_Work instruction_
If an entry holds a picture, leave that picture out and reproduce everything else exactly.

_Source material_
BEGIN

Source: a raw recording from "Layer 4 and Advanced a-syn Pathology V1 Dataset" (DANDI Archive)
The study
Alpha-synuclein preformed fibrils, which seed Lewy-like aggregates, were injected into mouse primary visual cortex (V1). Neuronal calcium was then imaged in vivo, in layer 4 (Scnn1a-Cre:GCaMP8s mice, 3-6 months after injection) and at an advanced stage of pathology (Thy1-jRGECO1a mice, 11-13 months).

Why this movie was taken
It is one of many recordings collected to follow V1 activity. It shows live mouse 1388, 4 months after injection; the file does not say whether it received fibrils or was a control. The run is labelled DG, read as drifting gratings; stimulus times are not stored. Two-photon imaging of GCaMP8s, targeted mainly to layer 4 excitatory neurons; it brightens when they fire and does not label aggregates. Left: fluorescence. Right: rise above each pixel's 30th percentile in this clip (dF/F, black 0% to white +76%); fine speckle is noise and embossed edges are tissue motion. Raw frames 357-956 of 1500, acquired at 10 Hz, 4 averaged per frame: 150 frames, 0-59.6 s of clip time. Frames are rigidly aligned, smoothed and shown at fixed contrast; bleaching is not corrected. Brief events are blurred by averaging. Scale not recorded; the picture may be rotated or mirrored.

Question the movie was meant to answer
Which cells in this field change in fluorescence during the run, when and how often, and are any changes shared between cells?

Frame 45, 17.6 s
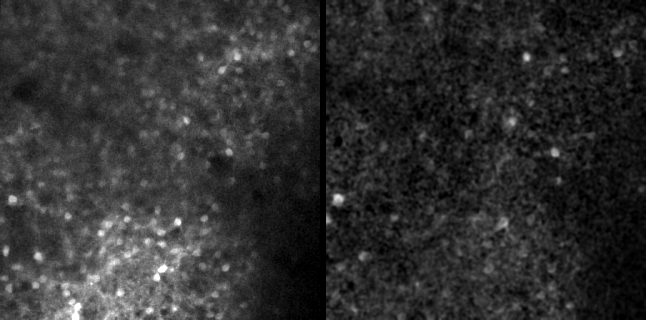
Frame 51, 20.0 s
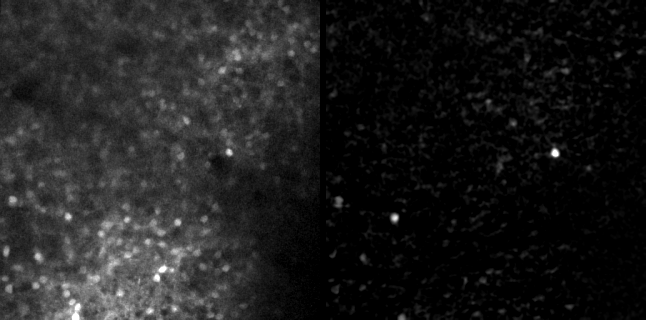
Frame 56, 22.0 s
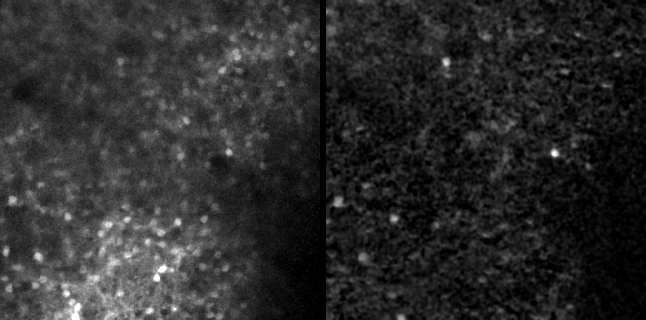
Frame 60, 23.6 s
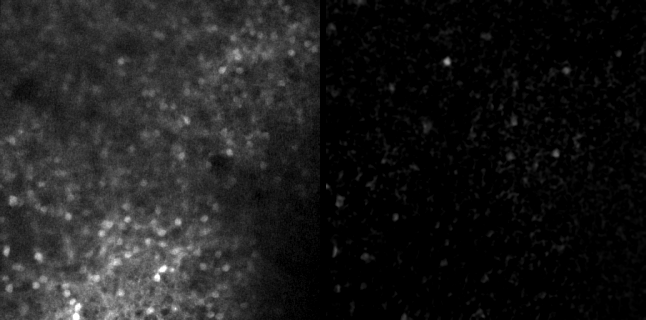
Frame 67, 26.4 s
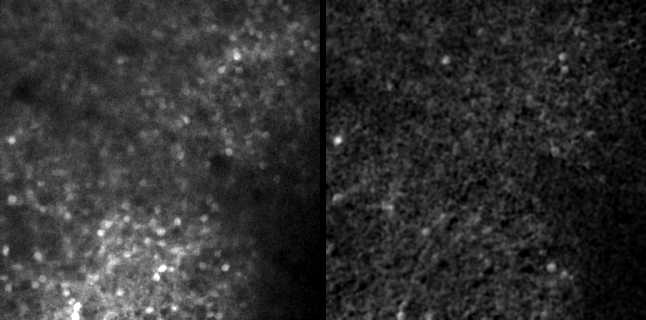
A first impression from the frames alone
A local group reappears off-beat at roughly 12 s intervals. The margin neuron and the soma touching it appear together at 16.8 s (faint), 28.8 s (clear) and 40.8 s (clear). Flank cells are obvious with them at 28.8 and 40.8 s. At 52.4 s the flank cells are raised again, with only a faint smear at the margin position. These times are about 12 s apart, three of the 4 s cycles, and fall roughly midway between broad rises. A group responding to one item of a repeating stimulus sequence, or to the offset of one, would do this; so would a slow local rhythm. The first and last cases are weak, the flank cells at 52.4 s may be an afterglow of the 48.8 s burst, and the two cells at the margin also fire at other times early in the clip.

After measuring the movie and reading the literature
Cell group fires together, not every 12 seconds
A few neighbouring visual-cortex neurons brighten together at about 28.8 and 40.4 s, and most of them again at 48.8 s, but a repeat every 12 seconds is met at only 2 of the 5 times it predicts.

Stimulus times and the full 1500-frame run were not available, so stimulus locking and the decisive full-run 12 s test could not be done. What follows is one 60 s clip.

The first reader saw a local group return off the beat every 12 s, at 16.8, 28.8, 40.8 and 52.4 s. Two of these four are clear joint events. At 28.8 s three of four main cells, and at 40.4-40.8 s all four, rise at least 3 sd above the preceding seconds. Of 135 detected cells, 11 and 10 start in these windows and 5 are shared, against 0.8 expected; one shared cell is far from the patch. The events start 0.4-0.8 s into a 4 s cycle whose broad rises mostly start at 1.6-2.8 s.

A 12 s series fits 2 of 5 predicted times. At 4.8 s none of the four cells rises. At 16.8 s the margin cell is declining; its neighbour rises, F2 marginally. At 52.4 s the flank cells stay raised but are decaying from 48.8 s, while the margin cell does rise (4.7 sd). An event the series does not predict, at 48.8 s, includes three of the four cells and 21 across the field. No cell joins all four quoted times.

The group's 12 s lag correlation is 0.06 (p about 0.4). The same measures find an injected train: tooth by tooth, 5 of 5 at 0.3 dF/F but only 1 of 5 at 0.2; the lag test needs 0.4. A weak repeat is therefore not excluded. Also against me, whole-population similarity at 12 s is borderline here (p=0.053), though that test is liberal, giving p<0.001 at 16 s in the spontaneous run. None of five other movies shows a 12 s pattern.

The files are single-plane, not projections. Averaging four raw frames blurs onsets by up to 0.4 s and cannot create a joint event, but the excerpt holds only five 12 s times, which makes an apparent series easy to assemble. Left-panel values were recovered from 8-bit display and some pixels reach white, so amplitudes may be low. Shifts at the quoted times are up to 0.35 px.

Seen: joint firing at three times. Untested: its cause. Ordinary co-activation during a stimulation run is the simplest inference. That the 4 s cycle is stimulus-driven is also inferred; the same-mouse grating run barely shows it. The nearest opened paper, PMC8376248, already describes recurring ensembles in mouse V1. Nothing here bears on synuclein: the injection status is unknown.

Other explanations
1. A stimulus item recurring every 12 s, answered unreliably. For: the items under 'against my reading'. Against: 2 of 5 times met, strong events at 48.8 s. The p=0.053 carries little weight: the same test gives p<0.001 at 16 s in the spontaneous run. About 7%.
2. Stimulus offset or other off-phase response, without 12 s periodicity. For: events in the second half of the clip start at phase 0.4-0.8 s. Against: F4 fires on-beat early and off-beat later, F2 has an onset at phase 2.0. Untestable without stimulus times; 25%, and compatible with the best explanation.
3. Slow local rhythm. Against: lag correlation 0.06. N peaks at 12 s (0.24) but more at 20 s (0.29), and such peaks are expected from the 4 s cycle. About 3%.
4. A 20 s repeat. Lag correlation 0.49, p=0.005, chosen after looking; 0.20 and 0.27 when 28-32 or 48-52 s is dropped. Not claimed.
5. Motion, neuropil or display artefact. Shifts at the quoted times are up to 0.35 px, at 52.4 s (0.15 px at 40.4 s), against a clip sd of about 0.2 px. Compact somata; neuropil weight does not matter to the lag test. About 3%.

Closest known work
Nearest, PMC8376248 (opened, passages): recurring co-active ensembles in awake mouse V1 layer 2/3, with 2 s gratings separated by random 1-5 s. Same: small groups firing together repeatedly. Differs: layer 2/3, long recordings, no fibril study. Nothing is left as new here beyond one more instance of joint firing.
PMC4537103 (opened, passages): grating flashes evoke an early and a delayed response of about 2 s in V1. Differs: brief flashes, layer 2/3.
PMC7092962 (opened, passages): drifting gratings drive many V1 neurons, more near layer 4. Differs: 6.5 s stimulus, 13 s blank.
PMC8643497 (opened, passages): higher activity and whisking-associated synchrony after striatal fibrils, in somatosensory cortex layer 2/3. Injection status of this mouse is unknown.
PMC11015011 (not opened; abstract): on- and off-ensembles in visual cortex. PMC11785254 (not opened; abstract): cortical dysfunction after synuclein seeding.

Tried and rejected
Neuropil weights 0 to 1 did not rescue 12 s. Best comb means were 0.78, 1.22, 1.15, 2.0 and 1.36 for 8, 12, 16, 20 and 24 s; longer periods average fewer teeth, so these are not compared as evidence. Whole-population similarity gave its lowest p at different lags: 12 s here (0.053), 24, 32, 20 s in three grating runs, none below 0.2 in the fourth, 16 s in the spontaneous run, so it cannot identify a stimulus order.
4 s cycle, power over median: this clip 40, other grating runs 98, 21, 17 and 7 (the 7 is the same mouse), spontaneous 5. The same-mouse grating run is barely above spontaneous, and rec_16238933 (17) has autocorrelation -0.07 at 4 s. This weakens the idea that the cycle is always stimulus-driven.

END

_Your response_
Source: a raw recording from "Layer 4 and Advanced a-syn Pathology V1 Dataset" (DANDI Archive)
The study
Alpha-synuclein preformed fibrils, which seed Lewy-like aggregates, were injected into mouse primary visual cortex (V1). Neuronal calcium was then imaged in vivo, in layer 4 (Scnn1a-Cre:GCaMP8s mice, 3-6 months after injection) and at an advanced stage of pathology (Thy1-jRGECO1a mice, 11-13 months).

Why this movie was taken
It is one of many recordings collected to follow V1 activity. It shows live mouse 1388, 4 months after injection; the file does not say whether it received fibrils or was a control. The run is labelled DG, read as drifting gratings; stimulus times are not stored. Two-photon imaging of GCaMP8s, targeted mainly to layer 4 excitatory neurons; it brightens when they fire and does not label aggregates. Left: fluorescence. Right: rise above each pixel's 30th percentile in this clip (dF/F, black 0% to white +76%); fine speckle is noise and embossed edges are tissue motion. Raw frames 357-956 of 1500, acquired at 10 Hz, 4 averaged per frame: 150 frames, 0-59.6 s of clip time. Frames are rigidly aligned, smoothed and shown at fixed contrast; bleaching is not corrected. Brief events are blurred by averaging. Scale not recorded; the picture may be rotated or mirrored.

Question the movie was meant to answer
Which cells in this field change in fluorescence during the run, when and how often, and are any changes shared between cells?

Frame 45, 17.6 s
Frame 51, 20.0 s
Frame 56, 22.0 s
Frame 60, 23.6 s
Frame 67, 26.4 s
A first impression from the frames alone
A local group reappears off-beat at roughly 12 s intervals. The margin neuron and the soma touching it appear together at 16.8 s (faint), 28.8 s (clear) and 40.8 s (clear). Flank cells are obvious with them at 28.8 and 40.8 s. At 52.4 s the flank cells are raised again, with only a faint smear at the margin position. These times are about 12 s apart, three of the 4 s cycles, and fall roughly midway between broad rises. A group responding to one item of a repeating stimulus sequence, or to the offset of one, would do this; so would a slow local rhythm. The first and last cases are weak, the flank cells at 52.4 s may be an afterglow of the 48.8 s burst, and the two cells at the margin also fire at other times early in the clip.

After measuring the movie and reading the literature
Cell group fires together, not every 12 seconds
A few neighbouring visual-cortex neurons brighten together at about 28.8 and 40.4 s, and most of them again at 48.8 s, but a repeat every 12 seconds is met at only 2 of the 5 times it predicts.

Stimulus times and the full 1500-frame run were not available, so stimulus locking and the decisive full-run 12 s test could not be done. What follows is one 60 s clip.

The first reader saw a local group return off the beat every 12 s, at 16.8, 28.8, 40.8 and 52.4 s. Two of these four are clear joint events. At 28.8 s three of four main cells, and at 40.4-40.8 s all four, rise at least 3 sd above the preceding seconds. Of 135 detected cells, 11 and 10 start in these windows and 5 are shared, against 0.8 expected; one shared cell is far from the patch. The events start 0.4-0.8 s into a 4 s cycle whose broad rises mostly start at 1.6-2.8 s.

A 12 s series fits 2 of 5 predicted times. At 4.8 s none of the four cells rises. At 16.8 s the margin cell is declining; its neighbour rises, F2 marginally. At 52.4 s the flank cells stay raised but are decaying from 48.8 s, while the margin cell does rise (4.7 sd). An event the series does not predict, at 48.8 s, includes three of the four cells and 21 across the field. No cell joins all four quoted times.

The group's 12 s lag correlation is 0.06 (p about 0.4). The same measures find an injected train: tooth by tooth, 5 of 5 at 0.3 dF/F but only 1 of 5 at 0.2; the lag test needs 0.4. A weak repeat is therefore not excluded. Also against me, whole-population similarity at 12 s is borderline here (p=0.053), though that test is liberal, giving p<0.001 at 16 s in the spontaneous run. None of five other movies shows a 12 s pattern.

The files are single-plane, not projections. Averaging four raw frames blurs onsets by up to 0.4 s and cannot create a joint event, but the excerpt holds only five 12 s times, which makes an apparent series easy to assemble. Left-panel values were recovered from 8-bit display and some pixels reach white, so amplitudes may be low. Shifts at the quoted times are up to 0.35 px.

Seen: joint firing at three times. Untested: its cause. Ordinary co-activation during a stimulation run is the simplest inference. That the 4 s cycle is stimulus-driven is also inferred; the same-mouse grating run barely shows it. The nearest opened paper, PMC8376248, already describes recurring ensembles in mouse V1. Nothing here bears on synuclein: the injection status is unknown.

Other explanations
1. A stimulus item recurring every 12 s, answered unreliably. For: the items under 'against my reading'. Against: 2 of 5 times met, strong events at 48.8 s. The p=0.053 carries little weight: the same test gives p<0.001 at 16 s in the spontaneous run. About 7%.
2. Stimulus offset or other off-phase response, without 12 s periodicity. For: events in the second half of the clip start at phase 0.4-0.8 s. Against: F4 fires on-beat early and off-beat later, F2 has an onset at phase 2.0. Untestable without stimulus times; 25%, and compatible with the best explanation.
3. Slow local rhythm. Against: lag correlation 0.06. N peaks at 12 s (0.24) but more at 20 s (0.29), and such peaks are expected from the 4 s cycle. About 3%.
4. A 20 s repeat. Lag correlation 0.49, p=0.005, chosen after looking; 0.20 and 0.27 when 28-32 or 48-52 s is dropped. Not claimed.
5. Motion, neuropil or display artefact. Shifts at the quoted times are up to 0.35 px, at 52.4 s (0.15 px at 40.4 s), against a clip sd of about 0.2 px. Compact somata; neuropil weight does not matter to the lag test. About 3%.

Closest known work
Nearest, PMC8376248 (opened, passages): recurring co-active ensembles in awake mouse V1 layer 2/3, with 2 s gratings separated by random 1-5 s. Same: small groups firing together repeatedly. Differs: layer 2/3, long recordings, no fibril study. Nothing is left as new here beyond one more instance of joint firing.
PMC4537103 (opened, passages): grating flashes evoke an early and a delayed response of about 2 s in V1. Differs: brief flashes, layer 2/3.
PMC7092962 (opened, passages): drifting gratings drive many V1 neurons, more near layer 4. Differs: 6.5 s stimulus, 13 s blank.
PMC8643497 (opened, passages): higher activity and whisking-associated synchrony after striatal fibrils, in somatosensory cortex layer 2/3. Injection status of this mouse is unknown.
PMC11015011 (not opened; abstract): on- and off-ensembles in visual cortex. PMC11785254 (not opened; abstract): cortical dysfunction after synuclein seeding.

Tried and rejected
Neuropil weights 0 to 1 did not rescue 12 s. Best comb means were 0.78, 1.22, 1.15, 2.0 and 1.36 for 8, 12, 16, 20 and 24 s; longer periods average fewer teeth, so these are not compared as evidence. Whole-population similarity gave its lowest p at different lags: 12 s here (0.053), 24, 32, 20 s in three grating runs, none below 0.2 in the fourth, 16 s in the spontaneous run, so it cannot identify a stimulus order.
4 s cycle, power over median: this clip 40, other grating runs 98, 21, 17 and 7 (the 7 is the same mouse), spontaneous 5. The same-mouse grating run is barely above spontaneous, and rec_16238933 (17) has autocorrelation -0.07 at 4 s. This weakens the idea that the cycle is always stimulus-driven.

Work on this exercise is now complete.